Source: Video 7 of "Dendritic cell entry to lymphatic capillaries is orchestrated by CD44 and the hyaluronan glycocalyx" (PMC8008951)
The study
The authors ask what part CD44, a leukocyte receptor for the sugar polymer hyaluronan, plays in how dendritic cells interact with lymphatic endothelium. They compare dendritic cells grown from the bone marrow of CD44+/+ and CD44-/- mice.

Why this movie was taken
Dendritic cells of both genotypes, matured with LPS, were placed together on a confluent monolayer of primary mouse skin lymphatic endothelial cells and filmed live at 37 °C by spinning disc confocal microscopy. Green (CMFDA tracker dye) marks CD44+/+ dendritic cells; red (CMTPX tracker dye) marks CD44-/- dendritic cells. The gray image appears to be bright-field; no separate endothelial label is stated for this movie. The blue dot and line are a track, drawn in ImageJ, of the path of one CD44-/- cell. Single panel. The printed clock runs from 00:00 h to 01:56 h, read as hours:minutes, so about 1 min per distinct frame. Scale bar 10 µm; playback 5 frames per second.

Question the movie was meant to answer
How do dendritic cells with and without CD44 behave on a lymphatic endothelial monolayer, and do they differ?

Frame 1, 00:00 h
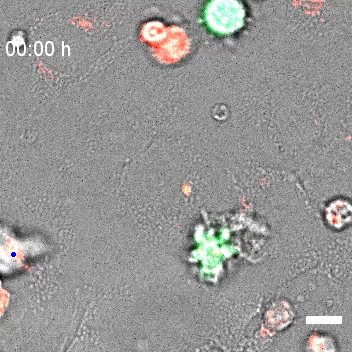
Mature dendritic cells are resting on a flat sheet of lymphatic endothelium, the barrier they must grip and cross in the body to enter lymph and reach a lymph node. LPS maturation typically raises CCR7, which senses CCL21 from the endothelium, and drives the actin-based protrusions these cells probe with. In other work, CD44 helps hold a hyaluronan coat on the dendritic cell, and endothelial LYVE-1 binds that coat. Losing CD44 might therefore weaken contact with the endothelium. Mixing both genotypes on one monolayer lets them be compared under identical conditions.

The endothelial cells are so thin that they show only as faint edges and granular patches. On them, one CMFDA-labelled CD44+/+ cell bears many blunt projections, suggesting active membrane ruffling, and abuts an irregular, largely unlabelled structure, possibly another cell. A second CD44+/+ cell is round with short spikes. Several CMTPX-labelled CD44-/- cells are also compact and round, but the tracked one has a broad, veil-like extension, so it can still protrude without CD44. Small CMTPX patches across the monolayer may be shed fragments or dye taken up by endothelium. Shape varies within both genotypes, and a single frame cannot show who is crawling or how firmly each adheres.

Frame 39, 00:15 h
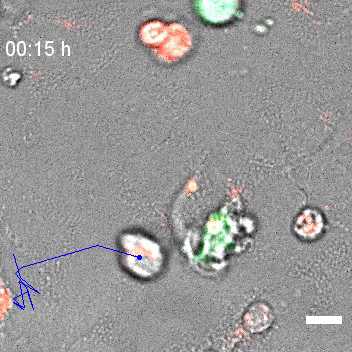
The tracked CD44-/- cell dwells on the endothelium and then makes a sudden, fast run, whereas the ruffled CD44+/+ cell stays put and spreads. For about 13 minutes the CD44-/- cell shifts back and forth beside a CMTPX-labelled neighbour, repeatedly changing shape. It then leaves, covering about 22 µm in one minute and 12 µm in the next. That is well above the 4–5 µm/min average reported for dendritic cells in skin (PMC8161367), yet midway at 00:14 the cell carries a broad, thin veil on its leading side, and small fragments elsewhere hop only about 10 µm per minute or less, in mixed directions. A rapid crawl with weak hold behind would therefore fit better than passive carriage, although fluid motion may have helped. It arrives compact and oval, its veil withdrawn.

The CD44+/+ cell barely relocates but exchanges its blunt projections for thin ruffles, then extends a long, curved, flat sheet over or possibly under the endothelium, suggesting actin-driven spreading on firm contacts. The adjoining unlabelled structure remodels with it, so it may belong to the same cell.

Genotype alone does not predict behaviour: the other CD44+/+ cell remains round, and the CD44-/- pair hardly moves.

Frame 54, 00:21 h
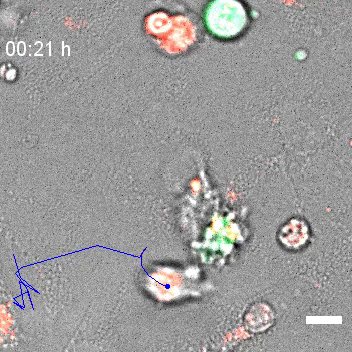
The tracked CD44-/- cell now appears to be crawling actively. After brief back-and-forth reshaping, it throws out several thin veils, then gathers them into a forked front and moves around the CD44+/+ cell with its body behind. It covers about 18 µm of path in six minutes, ending 11 µm from where it began, a pace typical of dendritic cell crawling and far slower than its earlier dash. Actin polymerization probably drives these protrusions, showing that loss of CD44 does not abolish polarization or traction. Its protrusions come close to, and may touch, the CD44+/+ cell, but a response to that neighbour is unproven.

The CD44+/+ cell remains anchored while remodelling. Fine spikes appear along its lower edge and then mostly withdraw, and its smooth curved sheet breaks into irregular ruffles. Growing CMTPX signal within it may be engulfed or overlying CD44-/- material.

Round cells of both genotypes shift a few micrometres without obvious protrusions, and a small fragment wanders farther, so passive drift still contributes to displacement here.

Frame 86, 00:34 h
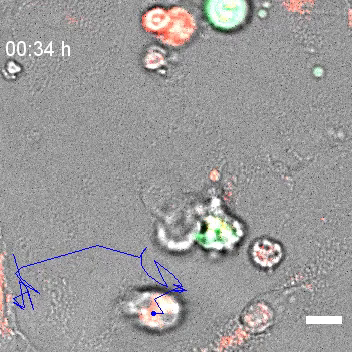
The CD44-/- tracked cell is active but not persistent. It backs off as a compact oval, returns, and at about 00:26 pushes a blunt lobe against a short process of the CD44+/+ cell in what looks like a brief contact. The gap reopens by 00:28, and thin veils then open and fold mainly along the flank turned away from that neighbour. It retreats, and by 00:34 it is only about 8 µm from where it started, after nearly 50 µm of wandering. Loss of CD44 leaves actin protrusion intact; the repeated reversals may mean its veils win little lasting grip, though ordinary probing also fits.

The labelled body of the CD44+/+ cell stays in place while the adjoining unlabelled sheet gathers, sweeps out as a long curved edge, and draws into a thick-rimmed cup. Their continued joint remodelling favours a single anchored cell.

A small, faintly CMTPX-labelled cell travels nearly 40 µm in seven minutes, then slows beside the CD44-/- pair. It stays rounded, so it was probably drifting, loosely attached.

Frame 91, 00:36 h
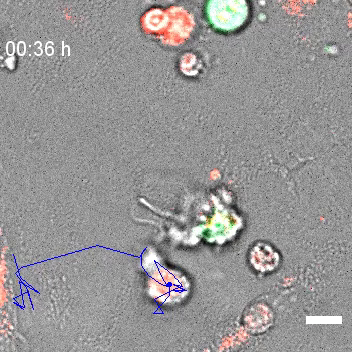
The tracked CD44-/- cell reverses again and heads back toward the CD44+/+ cell, covering about 9 µm in two minutes. It first opens veils on more than one side while its body shifts, then keeps a single thick lobe facing the neighbour as the rest rounds up. This looks like competing protrusions resolving into one front, probably through local actin polymerization with contraction elsewhere. So it can repolarize within a minute or two without CD44, but repeated turning still gains it little ground. The lobe ends close to the neighbour's sheet, without clear contact.

The CD44+/+ cell's labelled body stays in place while its cup collapses into a lumpy ridge and two long, thin processes, which persist into the second minute. They could be folded veil edges seen side-on or slender dendrites.

The faintly CMTPX-labelled cell by the CD44-/- pair barely moves, then shifts about 9 µm in a minute while still rounded, which supports weak attachment and drift.

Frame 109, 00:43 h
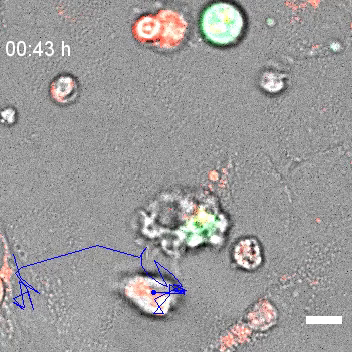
The tracked CD44-/- cell keeps repolarizing without settling on a direction. It withdraws its lobe within a minute, rounds up, throws veils from the opposite side, then curls one toward the CD44+/+ cell. That lobe is reabsorbed too, but at about 00:41 a thin process from the CD44+/+ cell appears to reach a pale veil on it, and a minute later they are apart, so any contact is brief. In the last minute the cell elongates and shifts about 8 µm the other way, ending only some 4–5 µm from where the interval began. Protrusion is vigorous but brief, consistent with weak grip, though the movie does not measure adhesion.

The CD44+/+ cell's two processes join at their tips, then fold into a ruffled rim around a thin area, so they were probably edges of one veil rather than dendrites. Its labelled body also creeps about 4 µm toward this sheet, so it is not strictly fixed.

Blurred, partly CMTPX-labelled material passes above the focal plane, and a rounded labelled cell then appears nearby. The faintly labelled cell drifts over 20 µm while staying rounded, again suggesting loose attachment.

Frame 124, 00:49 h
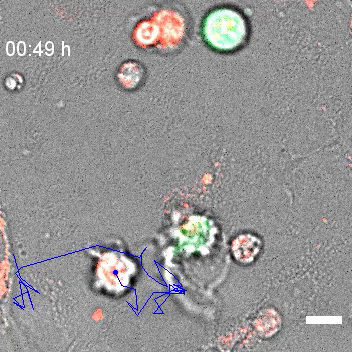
The two genotypes now contrast more clearly: the CD44+/+ cell redirects its spreading on the endothelium, while the tracked CD44-/- cell protrudes and wanders. The CD44+/+ cell gathers its ruffled rim and fans out a new thin sheet on another side, about 17 µm long by 00:49, probably by actin polymerization on firm contacts. Its labelled body shifts only some 4 µm. Some of the overlapping CMTPX signal shifts with that body while other CMTPX granules stay on the endothelium behind it, so this view cannot tell carried or engulfed material from granules that merely overlap the cell.

The CD44-/- cell throws a long, curled veil away from its neighbour, yet its body steps back as the veil extends. It then pulls the veil in, forms a broad wedge and rounds up, ending about 12 µm away after roughly 30 µm of path. That veil apparently won little traction, though the movie does not measure grip.

Small rounded cells drift together in a largely different direction, so the tracked cell's motion is probably self-driven.

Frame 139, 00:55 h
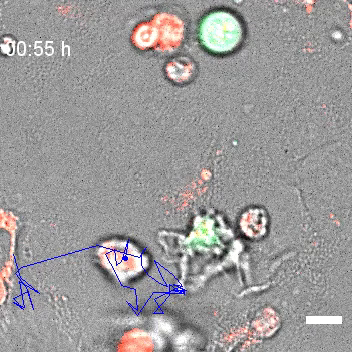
The CD44+/+ cell now branches out over the endothelium. From 00:50 it sends a thin, curved process toward the tracked CD44-/- cell, nearly touching it by 00:54, then folds it into an angular veil. Meanwhile its fan-shaped sheet collapses into thick ridges, and new slender branches reach the other way, past a round CD44-/- cell. Its labelled body shifts only about 3 µm, so it is probably probing from anchored contacts by actin-driven protrusion.

Much of the CMTPX material over this cell stays behind as granules on the endothelium by 00:55, so much of it was merely overlapping; the little that still coincides with the body could be carried or engulfed.

The tracked CD44-/- cell rounds, elongates and reverses, gaining about 5 µm from roughly 27 µm of path. A rounded, faintly labelled cell, a CMTPX fragment and an out-of-focus cluster above the monolayer drift together in one direction, so fluid motion continues, but its reshaping and reversals look mainly self-driven.

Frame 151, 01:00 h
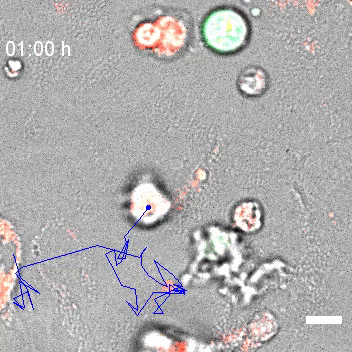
The tracked CD44-/- cell now holds a direction for several minutes. From 00:56 it opens veils first on its trailing side, then toward its direction of travel, and covers about 19 µm of path for 15 µm gained before rounding up beside the CMTPX granules. A faintly labelled round cell meanwhile slides about 20 µm, steadily and still rounded, in a clearly different direction. The tracked cell's run is therefore probably actin-driven crawling, although drift may add to it. My earlier link between its reversals and weak grip now looks less secure: without CD44, this cell can sometimes gain ground.

The CD44+/+ cell folds in the angular veil once nearest its departing neighbour, while branches on the opposite side lengthen, kink and thicken. Its body creeps only 3–4 µm that way. One process keeps its tip nearly fixed for all five minutes, perhaps a stable adhesion to the endothelium that anchors the cell while other protrusions turn over.

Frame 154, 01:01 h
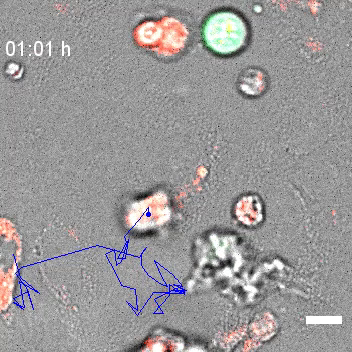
The CD44+/+ cell abruptly loses its CMFDA signal while it keeps remodelling. At 01:01 its labelled body has only about a seventh of the signal it had at 00:59, whereas the round CD44+/+ cell is unchanged. Dye leaking through a damaged membrane, the labelled part leaving the focal plane, or separation from an unlabelled partner could each explain this; bleaching alone would not spare the other cell. The body becomes lumpy but holds its place. The arched far branch shortens and thickens, and faint, fine processes now extend beyond it, either new actin-driven probes or threads left on retained contacts. The process on its opposite side still ends within about 2 µm of its earlier tip, consistent with anchorage. The round CD44-/- neighbour shifts 1–2 µm away, opening a gap and showing no lasting attachment between them.

The tracked CD44-/- cell stops its run and reshapes almost on the spot. Its body steps back only about 2 µm while the rounded, tapered form widens into a blunt, two-lobed block with no clear front, so it has probably lost its single leading edge and is pushing out on opposite sides. One minute is too short to tell a pause from another reversal.

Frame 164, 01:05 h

== What to work on ==
In the entries above, restate word for word the lines between the one holding "The CD44+/+ cell remains" and the one holding "Frame 86, 00:34 h", inclusive, and nothing besides.

== Answer section ==
The CD44+/+ cell remains anchored while remodelling. Fine spikes appear along its lower edge and then mostly withdraw, and its smooth curved sheet breaks into irregular ruffles. Growing CMTPX signal within it may be engulfed or overlying CD44-/- material.

Round cells of both genotypes shift a few micrometres without obvious protrusions, and a small fragment wanders farther, so passive drift still contributes to displacement here.

Frame 86, 00:34 h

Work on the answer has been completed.